At the same time Grillo travelled across the country and invested a lot of time
and energy to build up a grass-roots structure, an activist base to support the
movement. The secret of its success can be read as a combination of web-based
networks and local grass-roots support. In the
previous decade, the left has lost a connection to both vital elements. It
neither understood the organizational dimension of the internet, nor did it
find ways to reinvent the relation to the local. What lessons are to be learned
from the ‘unconventional’ way the right-wing populism in Europe has gained
visibility and influence? Can the web element, the global and virtual one, and
the very concrete grassroots level be combined for progressive politics?
or is the ‘glocal’ mix only serving conservative agendas? How can social
movements re-invent their relation to local interests? Has the left of
today become an elitist group that only relies on its global, immaterial ties?

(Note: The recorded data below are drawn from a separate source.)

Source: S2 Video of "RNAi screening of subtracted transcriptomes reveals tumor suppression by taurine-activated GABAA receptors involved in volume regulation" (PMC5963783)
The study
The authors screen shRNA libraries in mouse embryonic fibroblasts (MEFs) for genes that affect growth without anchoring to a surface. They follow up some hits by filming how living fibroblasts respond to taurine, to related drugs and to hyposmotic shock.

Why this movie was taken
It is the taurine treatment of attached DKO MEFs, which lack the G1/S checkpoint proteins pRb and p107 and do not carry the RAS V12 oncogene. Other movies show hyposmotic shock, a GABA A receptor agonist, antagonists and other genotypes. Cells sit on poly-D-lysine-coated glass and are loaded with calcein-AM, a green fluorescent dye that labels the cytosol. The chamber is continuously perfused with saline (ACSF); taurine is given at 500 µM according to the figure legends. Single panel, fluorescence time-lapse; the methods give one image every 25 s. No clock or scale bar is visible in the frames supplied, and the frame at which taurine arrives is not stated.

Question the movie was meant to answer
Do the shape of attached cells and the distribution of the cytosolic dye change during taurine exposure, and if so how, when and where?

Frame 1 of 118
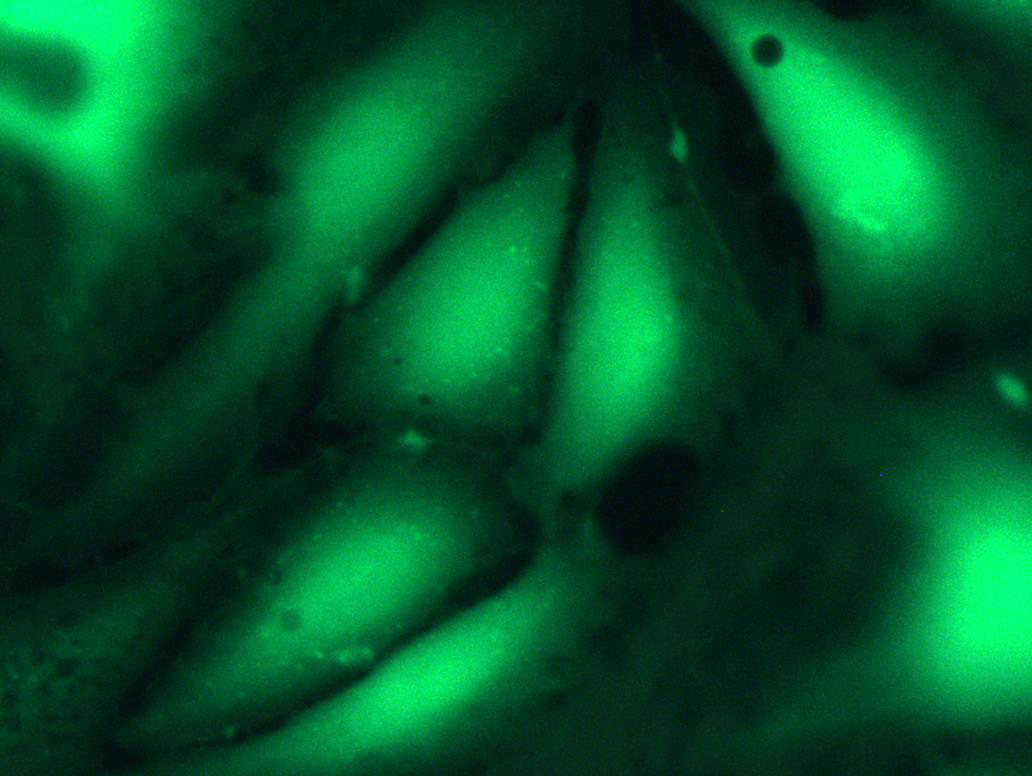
These attached DKO fibroblasts are well spread and holding their volume, with intact membranes. Their esterases have cleaved calcein-AM into a charged dye that the cytosol retains. Each cell is an elongated spindle or wedge, brightest over its thick central body, probably around the nucleus, and fading into thin, adherent margins; in what looks like a widefield image, brightness mostly follows cell depth as well as dye load. Neighbours lie close together, separated by narrow dye-free gaps, and one fine process with a small swelling runs between cells. Bright puncta are probably dye trapped in vesicles, while small round dye-free spots suggest vacuoles or lipid droplets. The large dark oval could be a cell-free gap or a big vacuole.

Attached fibroblasts keep this shape by balancing adhesion and actomyosin tension against osmotic pressure, which ion and organic-osmolyte transport sets. Taurine is such an osmolyte: in other cells it enters by Na+-coupled transport, leaves through volume-regulated anion channels, and can open GABA A or glycine receptor chloride channels. The experiment asks whether 500 µM outside disturbs that balance in cells lacking pRb and p107. I see no obvious rounding or clear blebs, so this frame serves as the starting reference, although taurine's arrival time is unknown.

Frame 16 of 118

If one would have to start all over again, would a Facebook group be the new
blog à la Grillo, the tool to build a movement from scratch? Are social media
platforms the best place to shape an organizational structure for a political
movement? To build a new grass-roots movement one would need time. Do we have
time in the real-time age? What are the arguments against taking a decade to
build such a movement? Would another option be to renew connections
between the political left and progressive grass-roots movements, such as
refugees welcome, eco activism, commons-based initiatives and self-organized
spaces? Beyond
the Self: Towards Collective Action Recent
analyses of the online-self have produced two divergent readings. The first one
concluded that the celebration of the self in social media resulted in a
culture of isolated individualism, disorganized precarity, ultimately leading
to mental stress, burn-out and depression: organized sadness. The other
interpretation holds on to the older promise of the liberation of the self as a
progressive value. Empowerment and self-determination should lead to more
creativity, more diversity and new forms of socio-economic innovation. In both
analyses, the focus is still on the individual. Is this
really the core question or, rather, ideology? Is there any space inside the
online self for collective experiences? Can there be a plural self, or is it
quintessentially a libertarian self-obsessed category? Is there any desire to
overcome the self-referential ego land? Where can we find ‘they’, the once
agonizing, desperate lonely souls that are ready to morph into another state?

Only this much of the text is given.